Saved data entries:
——
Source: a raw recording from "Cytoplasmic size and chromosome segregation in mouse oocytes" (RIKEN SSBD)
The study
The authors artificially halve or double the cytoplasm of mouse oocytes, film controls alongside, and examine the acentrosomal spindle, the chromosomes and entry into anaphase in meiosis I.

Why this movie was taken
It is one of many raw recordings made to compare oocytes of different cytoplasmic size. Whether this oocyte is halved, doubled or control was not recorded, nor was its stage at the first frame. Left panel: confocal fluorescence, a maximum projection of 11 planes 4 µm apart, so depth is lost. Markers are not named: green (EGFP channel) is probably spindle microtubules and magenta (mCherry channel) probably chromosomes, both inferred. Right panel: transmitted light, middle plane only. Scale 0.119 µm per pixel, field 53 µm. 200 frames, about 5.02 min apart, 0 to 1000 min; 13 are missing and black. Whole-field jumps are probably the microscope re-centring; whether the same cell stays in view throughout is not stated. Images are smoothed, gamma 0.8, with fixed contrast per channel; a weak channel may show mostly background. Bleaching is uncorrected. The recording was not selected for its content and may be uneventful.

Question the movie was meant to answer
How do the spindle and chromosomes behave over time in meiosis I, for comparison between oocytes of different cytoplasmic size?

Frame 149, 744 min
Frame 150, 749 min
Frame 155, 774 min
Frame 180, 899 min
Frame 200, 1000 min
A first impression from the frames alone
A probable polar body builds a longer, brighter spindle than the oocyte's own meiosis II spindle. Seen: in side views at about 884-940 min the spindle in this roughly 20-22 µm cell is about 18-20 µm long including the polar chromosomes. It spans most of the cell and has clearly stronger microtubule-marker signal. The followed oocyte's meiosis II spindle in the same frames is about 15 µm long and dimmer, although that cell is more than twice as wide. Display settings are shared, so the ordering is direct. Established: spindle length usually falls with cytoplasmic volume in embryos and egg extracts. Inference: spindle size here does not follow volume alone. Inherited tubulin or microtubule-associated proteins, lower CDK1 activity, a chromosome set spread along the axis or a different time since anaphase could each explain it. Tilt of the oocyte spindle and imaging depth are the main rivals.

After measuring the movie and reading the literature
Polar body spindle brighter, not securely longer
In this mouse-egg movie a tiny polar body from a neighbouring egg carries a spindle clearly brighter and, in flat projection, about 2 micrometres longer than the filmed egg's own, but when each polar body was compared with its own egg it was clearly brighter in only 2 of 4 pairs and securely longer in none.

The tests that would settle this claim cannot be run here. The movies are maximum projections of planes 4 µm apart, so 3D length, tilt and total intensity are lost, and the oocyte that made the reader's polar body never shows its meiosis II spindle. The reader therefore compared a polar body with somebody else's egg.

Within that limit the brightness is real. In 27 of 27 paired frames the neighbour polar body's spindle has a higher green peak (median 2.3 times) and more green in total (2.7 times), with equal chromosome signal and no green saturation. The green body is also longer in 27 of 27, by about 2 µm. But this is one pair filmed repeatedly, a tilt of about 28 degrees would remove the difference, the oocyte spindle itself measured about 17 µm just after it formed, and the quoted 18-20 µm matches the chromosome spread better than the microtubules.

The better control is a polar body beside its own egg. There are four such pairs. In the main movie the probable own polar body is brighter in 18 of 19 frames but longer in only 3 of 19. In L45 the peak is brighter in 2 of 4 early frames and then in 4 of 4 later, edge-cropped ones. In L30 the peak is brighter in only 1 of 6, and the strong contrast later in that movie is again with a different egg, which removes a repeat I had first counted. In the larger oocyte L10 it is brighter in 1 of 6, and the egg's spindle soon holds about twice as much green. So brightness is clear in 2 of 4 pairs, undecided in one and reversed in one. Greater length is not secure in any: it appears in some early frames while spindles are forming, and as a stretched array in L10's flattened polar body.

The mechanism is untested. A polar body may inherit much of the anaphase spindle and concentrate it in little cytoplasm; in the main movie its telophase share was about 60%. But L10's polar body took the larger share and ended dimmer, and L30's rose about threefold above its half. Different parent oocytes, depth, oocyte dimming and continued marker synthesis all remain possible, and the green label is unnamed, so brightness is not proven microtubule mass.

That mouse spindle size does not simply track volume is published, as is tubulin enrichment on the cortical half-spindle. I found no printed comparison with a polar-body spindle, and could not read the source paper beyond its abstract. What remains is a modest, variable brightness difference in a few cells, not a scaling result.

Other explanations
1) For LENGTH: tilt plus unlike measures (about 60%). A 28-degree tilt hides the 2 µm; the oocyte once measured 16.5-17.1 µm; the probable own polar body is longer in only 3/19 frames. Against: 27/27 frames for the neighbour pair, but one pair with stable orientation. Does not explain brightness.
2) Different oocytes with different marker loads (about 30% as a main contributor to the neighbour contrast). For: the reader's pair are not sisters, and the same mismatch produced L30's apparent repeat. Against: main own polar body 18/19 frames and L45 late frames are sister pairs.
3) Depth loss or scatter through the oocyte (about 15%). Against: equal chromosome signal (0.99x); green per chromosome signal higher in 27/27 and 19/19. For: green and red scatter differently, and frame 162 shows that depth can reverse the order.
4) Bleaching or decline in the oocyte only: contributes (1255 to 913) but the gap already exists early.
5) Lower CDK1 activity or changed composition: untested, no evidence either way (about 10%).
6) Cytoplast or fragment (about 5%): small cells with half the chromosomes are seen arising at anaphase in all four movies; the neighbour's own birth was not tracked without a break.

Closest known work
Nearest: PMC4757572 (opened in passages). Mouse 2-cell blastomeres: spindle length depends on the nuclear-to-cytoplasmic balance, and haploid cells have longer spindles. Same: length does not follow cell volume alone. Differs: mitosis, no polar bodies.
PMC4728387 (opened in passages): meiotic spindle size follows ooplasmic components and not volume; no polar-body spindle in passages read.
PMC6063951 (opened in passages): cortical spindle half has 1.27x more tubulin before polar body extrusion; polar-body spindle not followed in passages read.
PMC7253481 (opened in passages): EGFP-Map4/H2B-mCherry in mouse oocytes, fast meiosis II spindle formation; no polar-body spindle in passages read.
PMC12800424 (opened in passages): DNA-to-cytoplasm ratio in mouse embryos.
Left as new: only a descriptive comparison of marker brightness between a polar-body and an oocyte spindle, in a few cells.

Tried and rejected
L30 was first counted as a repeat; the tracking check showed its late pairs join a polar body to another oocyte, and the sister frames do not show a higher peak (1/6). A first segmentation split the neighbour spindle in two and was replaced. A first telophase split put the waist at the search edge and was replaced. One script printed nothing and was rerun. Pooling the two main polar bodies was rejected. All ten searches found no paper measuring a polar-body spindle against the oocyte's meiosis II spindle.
——
Exercise goal
Check each line of the records for the string "recording" and copy those that have it.

Output
Source: a raw recording from "Cytoplasmic size and chromosome segregation in mouse oocytes" (RIKEN SSBD)
It is one of many raw recordings made to compare oocytes of different cytoplasmic size. Whether this oocyte is halved, doubled or control was not recorded, nor was its stage at the first frame. Left panel: confocal fluorescence, a maximum projection of 11 planes 4 µm apart, so depth is lost. Markers are not named: green (EGFP channel) is probably spindle microtubules and magenta (mCherry channel) probably chromosomes, both inferred. Right panel: transmitted light, middle plane only. Scale 0.119 µm per pixel, field 53 µm. 200 frames, about 5.02 min apart, 0 to 1000 min; 13 are missing and black. Whole-field jumps are probably the microscope re-centring; whether the same cell stays in view throughout is not stated. Images are smoothed, gamma 0.8, with fixed contrast per channel; a weak channel may show mostly background. Bleaching is uncorrected. The recording was not selected for its content and may be uneventful.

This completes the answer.